Разбираясь с пастушеством, Фридрих пытается заодно понять, кто будет кормить его, и пока перебивается диким луком и щавелем, ест листья крапивы, обжигая рот, стебли и листья одуванчиков. Уходя со стадом в степь к терриконам, Фридрих читает стихи вслух. Вещество их кормит пастуха? Кто-то хищный на войне прислушивается к непонятному тылу.
Наконец жить к себе немца пускает старик Ерканат. Нехитрый домишко его растет в центре сиреневого сада. Зачем так много бесполезной сирени? Она даже цветет и пахнет недолго, растил бы яблони, груши, сливовые деревья. Фридрих так думает, но не говорит вслух. Кланяясь в пояс своей земле, Ерканат тоже молчит. Выжил он из ума или нет, только Бог ведает, но раненого немца он приютил.

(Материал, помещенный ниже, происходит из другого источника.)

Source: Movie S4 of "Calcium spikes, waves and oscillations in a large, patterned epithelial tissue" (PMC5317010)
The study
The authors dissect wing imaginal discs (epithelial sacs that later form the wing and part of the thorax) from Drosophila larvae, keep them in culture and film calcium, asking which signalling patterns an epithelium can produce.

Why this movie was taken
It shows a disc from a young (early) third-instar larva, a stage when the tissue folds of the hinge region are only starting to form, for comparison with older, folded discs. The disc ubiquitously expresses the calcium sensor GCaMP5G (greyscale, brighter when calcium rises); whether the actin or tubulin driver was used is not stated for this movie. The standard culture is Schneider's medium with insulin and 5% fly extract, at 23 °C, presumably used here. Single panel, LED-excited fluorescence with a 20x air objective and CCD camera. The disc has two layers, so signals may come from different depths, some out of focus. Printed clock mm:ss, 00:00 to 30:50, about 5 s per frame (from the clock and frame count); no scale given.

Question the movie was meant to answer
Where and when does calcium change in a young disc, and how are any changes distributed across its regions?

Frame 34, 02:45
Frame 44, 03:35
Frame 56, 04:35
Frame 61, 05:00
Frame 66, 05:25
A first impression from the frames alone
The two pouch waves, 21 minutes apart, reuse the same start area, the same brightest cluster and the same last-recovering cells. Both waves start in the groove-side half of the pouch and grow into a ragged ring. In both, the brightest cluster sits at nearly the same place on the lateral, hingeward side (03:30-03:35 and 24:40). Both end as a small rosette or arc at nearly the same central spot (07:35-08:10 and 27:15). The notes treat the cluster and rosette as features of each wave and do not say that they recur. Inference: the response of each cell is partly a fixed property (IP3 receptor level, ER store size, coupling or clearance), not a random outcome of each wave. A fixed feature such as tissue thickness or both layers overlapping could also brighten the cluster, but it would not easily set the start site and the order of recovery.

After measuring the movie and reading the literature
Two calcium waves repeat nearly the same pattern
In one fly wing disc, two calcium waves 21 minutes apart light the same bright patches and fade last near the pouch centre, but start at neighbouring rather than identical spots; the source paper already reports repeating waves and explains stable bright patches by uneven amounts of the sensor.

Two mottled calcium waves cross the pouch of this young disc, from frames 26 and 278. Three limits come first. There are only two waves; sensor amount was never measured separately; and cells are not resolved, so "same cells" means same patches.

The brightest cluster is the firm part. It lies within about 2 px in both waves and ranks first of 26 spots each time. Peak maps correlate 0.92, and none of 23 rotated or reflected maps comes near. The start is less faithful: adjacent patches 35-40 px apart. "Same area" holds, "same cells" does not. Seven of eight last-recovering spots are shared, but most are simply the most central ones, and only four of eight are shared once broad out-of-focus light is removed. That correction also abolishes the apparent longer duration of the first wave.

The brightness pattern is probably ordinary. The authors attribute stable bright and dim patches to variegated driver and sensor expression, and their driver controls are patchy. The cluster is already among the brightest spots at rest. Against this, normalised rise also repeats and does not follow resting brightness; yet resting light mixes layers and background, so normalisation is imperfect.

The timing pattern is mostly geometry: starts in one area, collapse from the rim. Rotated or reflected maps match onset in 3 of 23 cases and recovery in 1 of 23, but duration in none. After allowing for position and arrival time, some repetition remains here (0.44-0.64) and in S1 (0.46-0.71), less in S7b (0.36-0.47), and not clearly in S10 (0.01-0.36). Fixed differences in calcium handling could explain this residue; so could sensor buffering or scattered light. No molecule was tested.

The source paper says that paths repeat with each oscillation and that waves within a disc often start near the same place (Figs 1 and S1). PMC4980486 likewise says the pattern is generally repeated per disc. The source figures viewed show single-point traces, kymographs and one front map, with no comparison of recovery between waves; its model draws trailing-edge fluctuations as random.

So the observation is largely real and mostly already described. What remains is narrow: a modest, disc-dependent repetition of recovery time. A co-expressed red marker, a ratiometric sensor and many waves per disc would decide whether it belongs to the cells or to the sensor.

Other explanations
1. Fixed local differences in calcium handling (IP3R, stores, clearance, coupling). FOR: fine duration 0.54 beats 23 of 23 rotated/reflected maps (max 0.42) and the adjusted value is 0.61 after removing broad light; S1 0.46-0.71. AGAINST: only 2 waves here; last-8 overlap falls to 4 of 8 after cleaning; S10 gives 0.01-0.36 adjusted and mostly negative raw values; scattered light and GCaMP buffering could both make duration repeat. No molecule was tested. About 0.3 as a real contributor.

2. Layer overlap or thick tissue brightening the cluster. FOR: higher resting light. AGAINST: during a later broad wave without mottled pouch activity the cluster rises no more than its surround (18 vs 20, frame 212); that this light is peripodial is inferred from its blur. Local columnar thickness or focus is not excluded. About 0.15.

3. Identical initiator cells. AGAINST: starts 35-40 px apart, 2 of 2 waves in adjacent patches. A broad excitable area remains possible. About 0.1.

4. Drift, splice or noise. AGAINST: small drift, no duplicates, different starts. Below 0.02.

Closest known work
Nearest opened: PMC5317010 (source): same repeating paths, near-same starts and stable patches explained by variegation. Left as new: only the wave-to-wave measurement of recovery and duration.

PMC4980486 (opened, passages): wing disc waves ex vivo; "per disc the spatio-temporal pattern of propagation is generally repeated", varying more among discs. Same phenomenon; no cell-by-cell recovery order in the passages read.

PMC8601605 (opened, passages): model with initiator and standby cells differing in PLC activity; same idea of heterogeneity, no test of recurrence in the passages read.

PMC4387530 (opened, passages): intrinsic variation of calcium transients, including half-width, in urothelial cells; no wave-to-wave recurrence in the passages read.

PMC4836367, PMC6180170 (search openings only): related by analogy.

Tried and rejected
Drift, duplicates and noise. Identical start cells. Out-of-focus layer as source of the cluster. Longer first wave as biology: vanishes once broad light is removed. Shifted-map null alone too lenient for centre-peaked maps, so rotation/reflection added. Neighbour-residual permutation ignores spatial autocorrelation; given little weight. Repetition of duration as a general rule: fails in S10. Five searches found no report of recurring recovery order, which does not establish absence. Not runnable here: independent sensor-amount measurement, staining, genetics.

Вздыхая, осматривает казах его рану, долго хлопочет над ней с какими-то снадобьями, потом приносит большую кружку козьего молока и лепешку.
– Ешь медленно, – строго говорит он по-русски.
Фридрих вздрагивает от двойной радости – он уже и не надеялся, что старик может разговаривать, и очень, очень рад настоящей пище и заботе.
Ерканат течет к нему своим добрым голосом:
– Я разделю это на несколько раз, Федька. А то умрешь.